Blind SA leads march to end ‘book famine’
1 Feb 2021
By Mokgadi Maponya
Blind SA has participated in a march to the Union Buildings, Pretoria to demand, among other things, the right for blind persons’ organisations to translate material into braille and other accessible formats and to import braille books into the country.
The march, which took place on December 10, from the Department of Trade, Industry and Competition (DTIC), was part of efforts by the organisation to exert pressure on President Cyril Ramaphosa to sign the Copyright Amendment Bill (CAB), which seeks to empower blind people to access copyrighted works in accessible formats, into law without further delay.
They were also demanding that the government put the necessary legal mechanisms in place for the government to accede to the Marrakesh Treaty of 2013 which facilitates access to published works for persons who are blind or visually impaired through exceptions to traditional copyright law.
The DTIC took the better part of a decade to draft the CAB, which was passed by Parliament, and sent to President Ramaphosa for his signature in March 2019.
More than a year later, in May 2020, Blind SA instituted legal proceedings in the Constitutional Court against Ramaphosa “to compel him to perform his duties in terms of Section 79 of the Constitution of South Africa vis-à-vis the Copyright Amendment Bill (CAB)”.
In response, the president referred the CAB back to Parliament on the grounds of certain specific constitutional reasons, but this did not include the section that deals with copyright exceptions and limitations for blind, visually impaired and otherwise print disabled persons.
According to Blind SA CEO Jace Nair, this issue has affected the blind community in the sense that it is perpetuating their book famine, restricts their reading choices and limits their access to less than 0.5% of published works.
“We strive to empower and improve the lives of blind citizens. Our braille services division is the largest braille production house in South Africa and the only one to produce material in braille in all 11 official languages,” Nair said.
Ntshavheni Netshituni, SA representative to the International Council on English Braille, says President Ramaphosa confirmed at last year’s State of the Nation Address and at the International Day for Persons with Disabilities that the mainstreaming of persons with disabilities, inclusion, social cohesion and nation building is the priority of government. The empowerment and services for persons with disabilities was highlighted.
“We have excellent legislation and policies, however, the implementation and practice is unsatisfactory. Blind and partially sighted people’s basic rights are violated,” Netshituni told ThisAbility.
He added that learners do not have access to accessible learner, teacher support materials and assistive devices such as braille writing machines and low vision aids.

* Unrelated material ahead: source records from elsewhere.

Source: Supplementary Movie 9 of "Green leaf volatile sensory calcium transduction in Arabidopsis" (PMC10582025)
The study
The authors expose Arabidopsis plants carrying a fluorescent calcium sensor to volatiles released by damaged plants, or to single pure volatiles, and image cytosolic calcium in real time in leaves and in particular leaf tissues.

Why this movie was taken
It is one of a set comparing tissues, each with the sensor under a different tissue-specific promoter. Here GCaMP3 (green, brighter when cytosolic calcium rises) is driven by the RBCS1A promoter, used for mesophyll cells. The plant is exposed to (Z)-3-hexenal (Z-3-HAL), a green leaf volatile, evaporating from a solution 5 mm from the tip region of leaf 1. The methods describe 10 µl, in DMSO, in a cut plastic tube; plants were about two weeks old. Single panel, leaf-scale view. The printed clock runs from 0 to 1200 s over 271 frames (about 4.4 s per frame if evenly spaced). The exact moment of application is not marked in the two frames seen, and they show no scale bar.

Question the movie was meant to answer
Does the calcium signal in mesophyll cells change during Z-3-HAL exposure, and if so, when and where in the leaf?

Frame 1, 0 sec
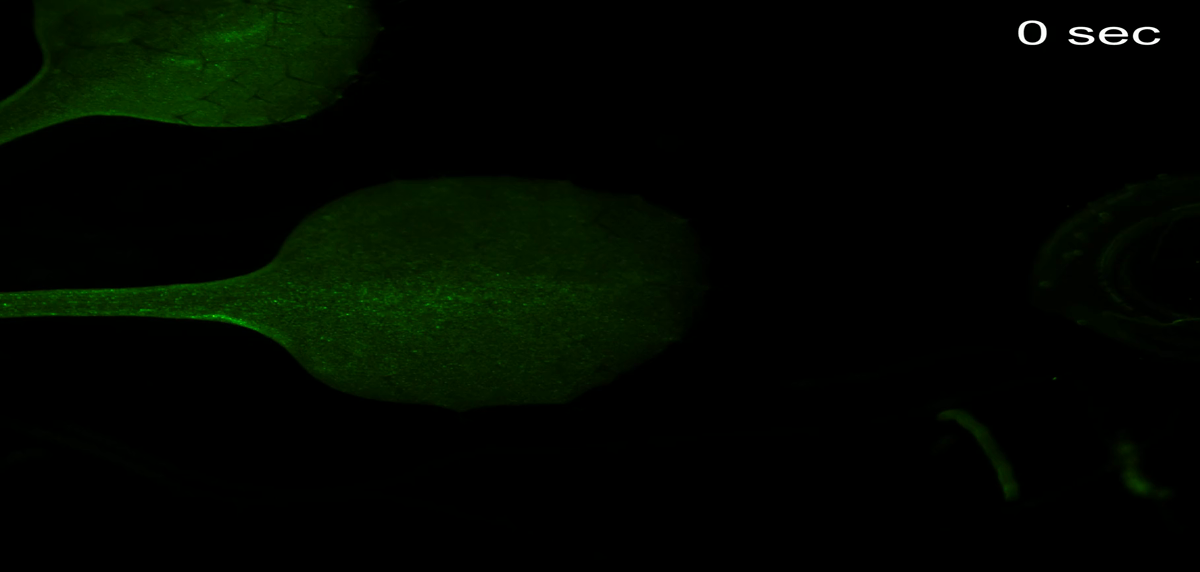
The mesophyll of this leaf appears to be at rest, with cytosolic calcium low: GCaMP3 is dim across the blade, with no bright patch or front at the tip, the part nearest the source. Mesophyll cells are the photosynthetic tissue between the two epidermal layers, bordering air spaces that open to the outside through stomata. Plant cells generally hold cytosolic calcium near 100 nM by pumping it into the vacuole, ER and cell wall, so opening channels lets it flood in within seconds.

Damaged leaves make (Z)-3-hexenal from membrane lipids within seconds to minutes. The experiment asks whether its vapour makes an intact neighbour's mesophyll raise calcium, an early step that can lead to defence gene expression. The vapour probably enters largely through stomata, so timing should depend on diffusion and uptake as well as signalling.

The petiole and the tissue along the midrib are somewhat brighter and speckled. Because GCaMP3 is read at one wavelength, this could reflect more sensor, thicker tissue or focus rather than higher calcium. In the neighbouring leaf, dark lines divide the signal into a vein-like network, as expected if the RBCS1A promoter favours mesophyll over veins. The rounded structure facing the tip is probably the tube; whether it already holds volatile is unclear.

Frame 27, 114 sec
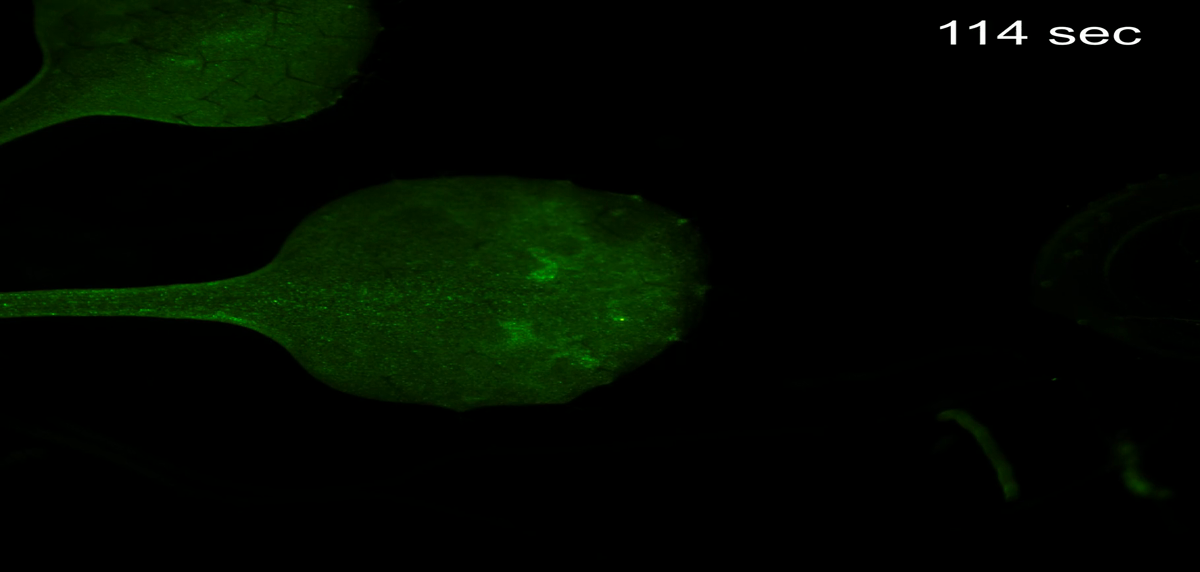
Mesophyll in the tip half of leaf 1 is raising cytosolic calcium, in a weak rise that began at the extreme tip and is spreading toward the base. GCaMP3 is steady for about 25 s. The outermost tip, with small bright points on its margin, starts to gain at about 35–40 s, tissue behind it at 60–75 s, and the middle of the blade only at about 100–110 s. Mesophyll near the petiole is almost unchanged at 114 s and the neighbouring leaf shows only a trace at its edge, so this is a local response on the side facing the source, not a change in illumination.

On this graded background, stronger patches appear from about 90 s, set back from the extreme tip on both sides of the midrib, and intensify in place. Onset therefore follows distance from the source, as expected if vapour arrives progressively or a signal passes inward, but strength does not. Vapour probably enters unevenly through open stomata, though cells may also differ in sensitivity. The marginal points may be hydathodes, whose pores stay open. Calcium channels have presumably opened, but whether calcium comes from the cell wall space or internal stores is not visible. Since application time is unmarked, 35–40 s is not a true latency.

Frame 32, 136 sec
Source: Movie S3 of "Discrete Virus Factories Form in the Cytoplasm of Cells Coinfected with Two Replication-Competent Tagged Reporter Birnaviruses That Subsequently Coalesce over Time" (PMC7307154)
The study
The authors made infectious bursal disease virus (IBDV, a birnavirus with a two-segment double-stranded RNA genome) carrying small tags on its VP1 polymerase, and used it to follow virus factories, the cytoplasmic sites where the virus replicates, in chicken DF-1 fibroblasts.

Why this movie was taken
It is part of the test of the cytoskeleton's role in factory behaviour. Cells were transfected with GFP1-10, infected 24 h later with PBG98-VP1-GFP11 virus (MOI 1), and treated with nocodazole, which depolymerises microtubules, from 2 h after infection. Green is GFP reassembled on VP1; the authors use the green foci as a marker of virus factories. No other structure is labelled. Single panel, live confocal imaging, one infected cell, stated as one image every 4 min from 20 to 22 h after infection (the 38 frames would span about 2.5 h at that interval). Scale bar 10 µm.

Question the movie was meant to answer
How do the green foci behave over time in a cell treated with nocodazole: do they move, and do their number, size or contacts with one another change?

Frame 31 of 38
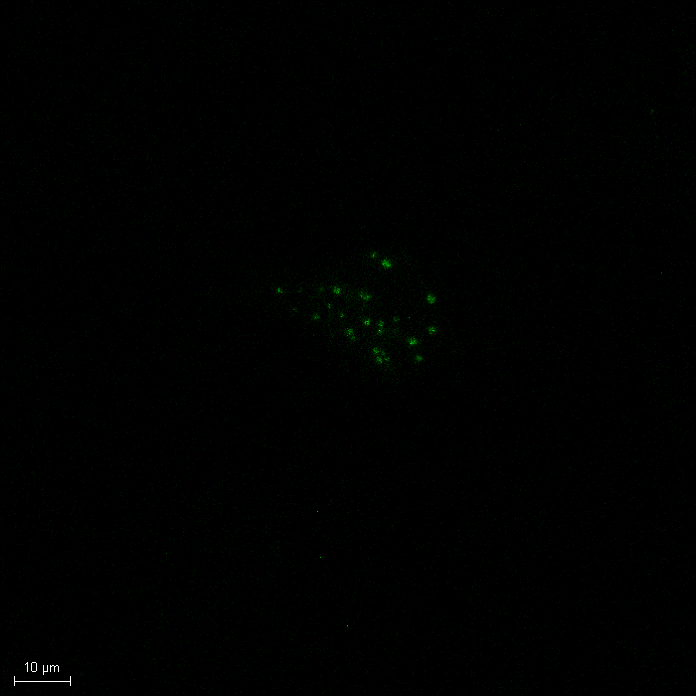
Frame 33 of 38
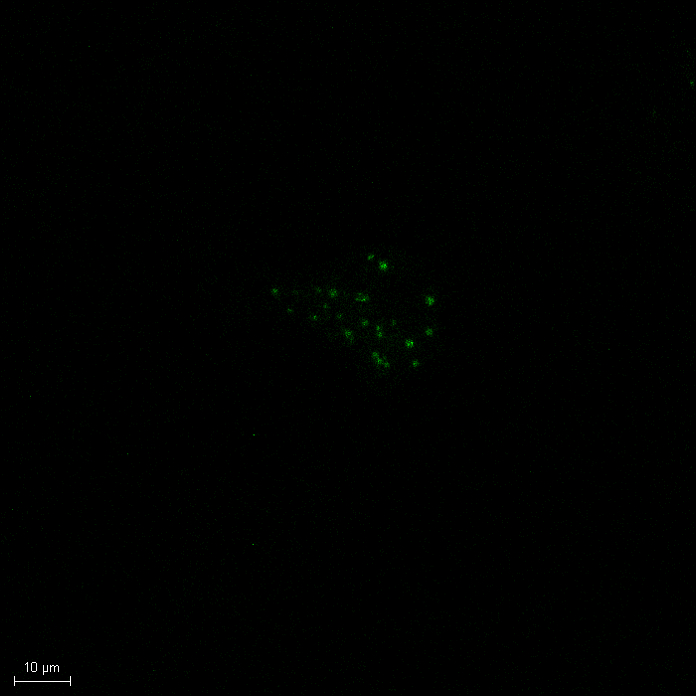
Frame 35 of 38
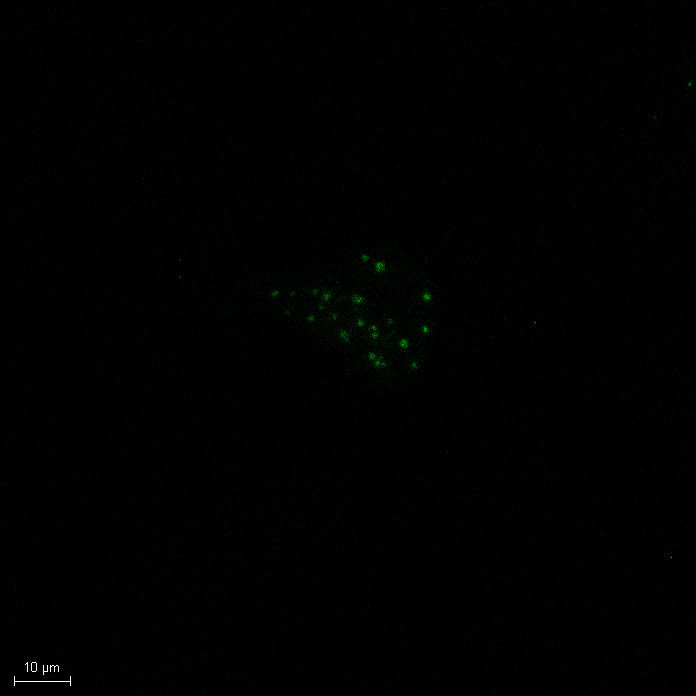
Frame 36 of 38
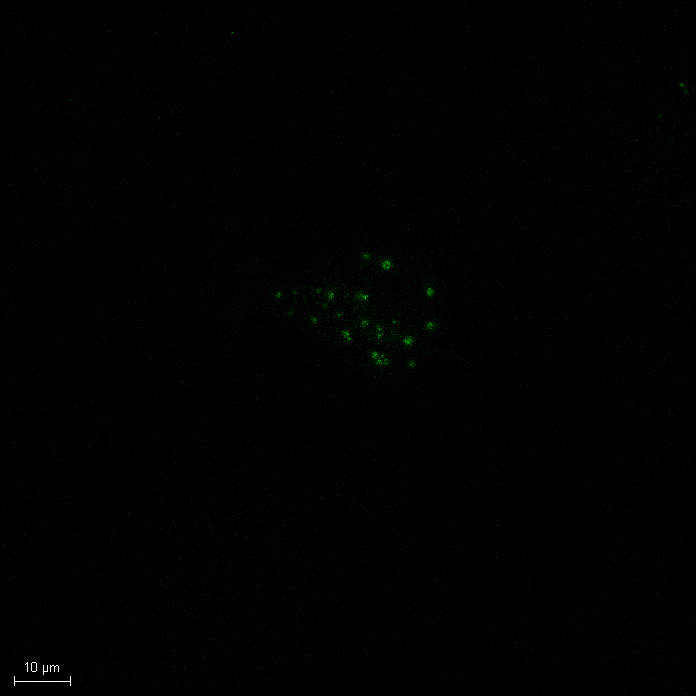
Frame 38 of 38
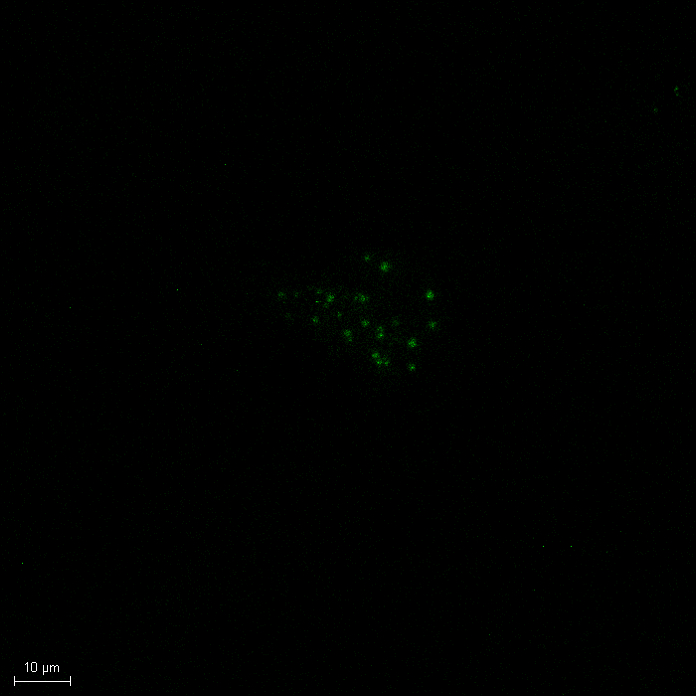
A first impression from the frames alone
Small factories converge late around one larger factory, which itself leaves the cell centre. Frames: at the start the two nearest small foci lie about 3.5 µm from the larger one. By frames 35-38 they lie about 2 µm or less away, and the last frame shows a crowded knot. Over the same time the larger focus moves away from the upper central factory (about 4.5 µm apart at the start, 5 µm at frame 31, near 6 µm at the end) and closer to the tip focus. The neighbours on its two sides therefore move in opposite senses relative to it, which a stage shift or rigid cell rotation cannot produce. The notes stress undirected wandering and do not report this lasting convergence. Inference: local contraction of the extension, or a converging cytoplasmic flow, gathers factories without microtubules, and this knot could be where the next mergers occur. The foci are dim and the distances were read by eye.

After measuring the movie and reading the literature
One virus factory drifts into its neighbours' gap
In the one cell filmed after microtubule removal, a larger virus factory shifts about 1 µm towards three small ones that barely move, which is no more than its own random steps and the choice among 19 factories would give.

The tests that would decide cause, namely an actin label, myosin inhibition, depth and a second nocodazole cell, cannot be run on these files. What follows concerns one group in one cell.

The first reader saw small factories gather around a larger one and suggested contraction or converging flow. The distances are correct: the larger focus comes nearer to three small ones, from 3.5 to 2.4, 3.4 to 2.0 and 5.5 to 3.6 µm, and farther from the upper central one, from 5.05 to 5.8 µm, with a scatter of 0.20-0.25 µm.

What moves late is the larger factory. Between frames 28-31 and 35-38 it shifts 1.14 µm, its three neighbours 0.02, 0.13 and 0.37 µm (a second reference frame agrees). The nearest two small foci keep their 3.0 µm spacing. When I imposed a local contraction on the tracks, the same measurement recovered it and that spacing fell to 2.05 µm, so a contraction of that size would have been noticed. The extension does narrow by about 15%, mostly before frame 28, which explains part of the earlier approach. A scan streak adds a false speck in the last frame.

Is the move special? Its own steps, turned at random, give an equally long run in 62% of trials, so no directed push is shown. In randomised tracks some focus matches the observed approach in 29-50% of runs, and close pairs approach and separate about equally. Three measurements go the other way: this trio named beforehand would be rare (0.4-2.7%), the focus is the largest mover of 19 in the late window, and interior foci wander much less than edge and tip foci. Chance remains the better account because the trio was chosen after looking.

The other movies give no clear repeat. An automatic count flagged one untreated cell, but inspection did not bear it out.

The paper reports that foci in nocodazole keep moving and meet transiently; Fig. 7A follows the lower cluster of this cell, and Fig. 8C shows partial mixing of two viruses despite nocodazole. Fibroblast vesicles also keep moving without microtubules, depending on myosin II; applying this here is inference.

My reading: one factory wandering, superimposed on a slow change of cell shape. Depth is unresolved, as the methods describe 10-slice stacks. Separately, the paper's 0.62 µm/s does not match this file, where net displacement is about 0.2-0.4 µm per 4-min frame.

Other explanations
(1) Local contraction of the extension as cause of the late crowding: about 6%. For: without L, extension foci fit stretches of 1.04 x 0.85 over the movie, which contributes to L-nC, nB-nC and the early L-nA change. Against: late stretches without L are only 1.01 x 0.95, and the imposed-contraction control looks different. (2) Converging flow: about 3%; neighbours on two sides stay still. (3) Attraction or tethering: about 5%; the approach lasts, but only L moves, and there is no contact; no test possible here. (4) Depth or projection as the main cause: about 6%. Methods say 10-Z stacks unless otherwise stated; the movie is flat, so 3D closeness cannot be tested, though projection alone does not make an in-plane shift of L. nA is some 10-15% dimmer in late frames and UC varies between about 5,300 and 4,000 units, so slight focus change is possible. (5) Stage drift or whole-cell rotation: ruled out for pair distances; rotation is about 5 degrees. (6) Scan streak: explains a speck in frame 38 only.

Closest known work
Nearest: PMC7307154 (source, opened). Same cell, same conclusion that factories keep moving and meet transiently without microtubules; differs in following another cluster and not separating single-focus motion from cell-shape change. PMC10218678 (opened at passages): review; large-scale movement is reduced by nocodazole or cytochalasin D and may be active or passive by collision; no local grouping. PMC8941928 (opened at passages): liquid-like IBDV factories; no nocodazole test returned. PMC3479128 (opened at passages): nocodazole blocks perinuclear condensation of rotavirus viroplasms and keeps their number high; no single-focus motion in the passages read. PMC6125338 (opened at passages): fibroblast vesicles keep diffusivity after colchicine, lose it 10-40 fold with blebbistatin; other cargo, subsecond times. Left as new: only the measurement that one focus moves 1.1 µm among nearly still neighbours.

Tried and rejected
A directed run of L: not supported, 62% of rotated-step trials equal it. Whole-cell convergence: 32 close pairs, mean change -0.08 µm, 6 approach and 5 separate by over 1 µm. Repeat in Movie S2: automatic flag not borne out by eye. My earlier claim that excursions above 1.1 µm are common across the cell is narrowed: they are mostly at edge and tip, and the nearest-neighbour version is inflated at the edge by extrapolated rotation (inference). Brightness as a depth cue: weak and inconclusive. Searches for actin- or flow-driven gathering of factories found no direct match.

“Only 3% of blind and partially sighted people are employed. Government departments at all three spheres are not achieving the old targets of 2% employment and 4% learnerships/internships, let alone the revised targets of 7%,” Netshituni said.
In its memorandum to the DTIC and the Speaker of Parliament shared during the march, Blind SA requested a response by Parliament by the end of January, indicating a proposed way forward to achieve a resolution of these issues.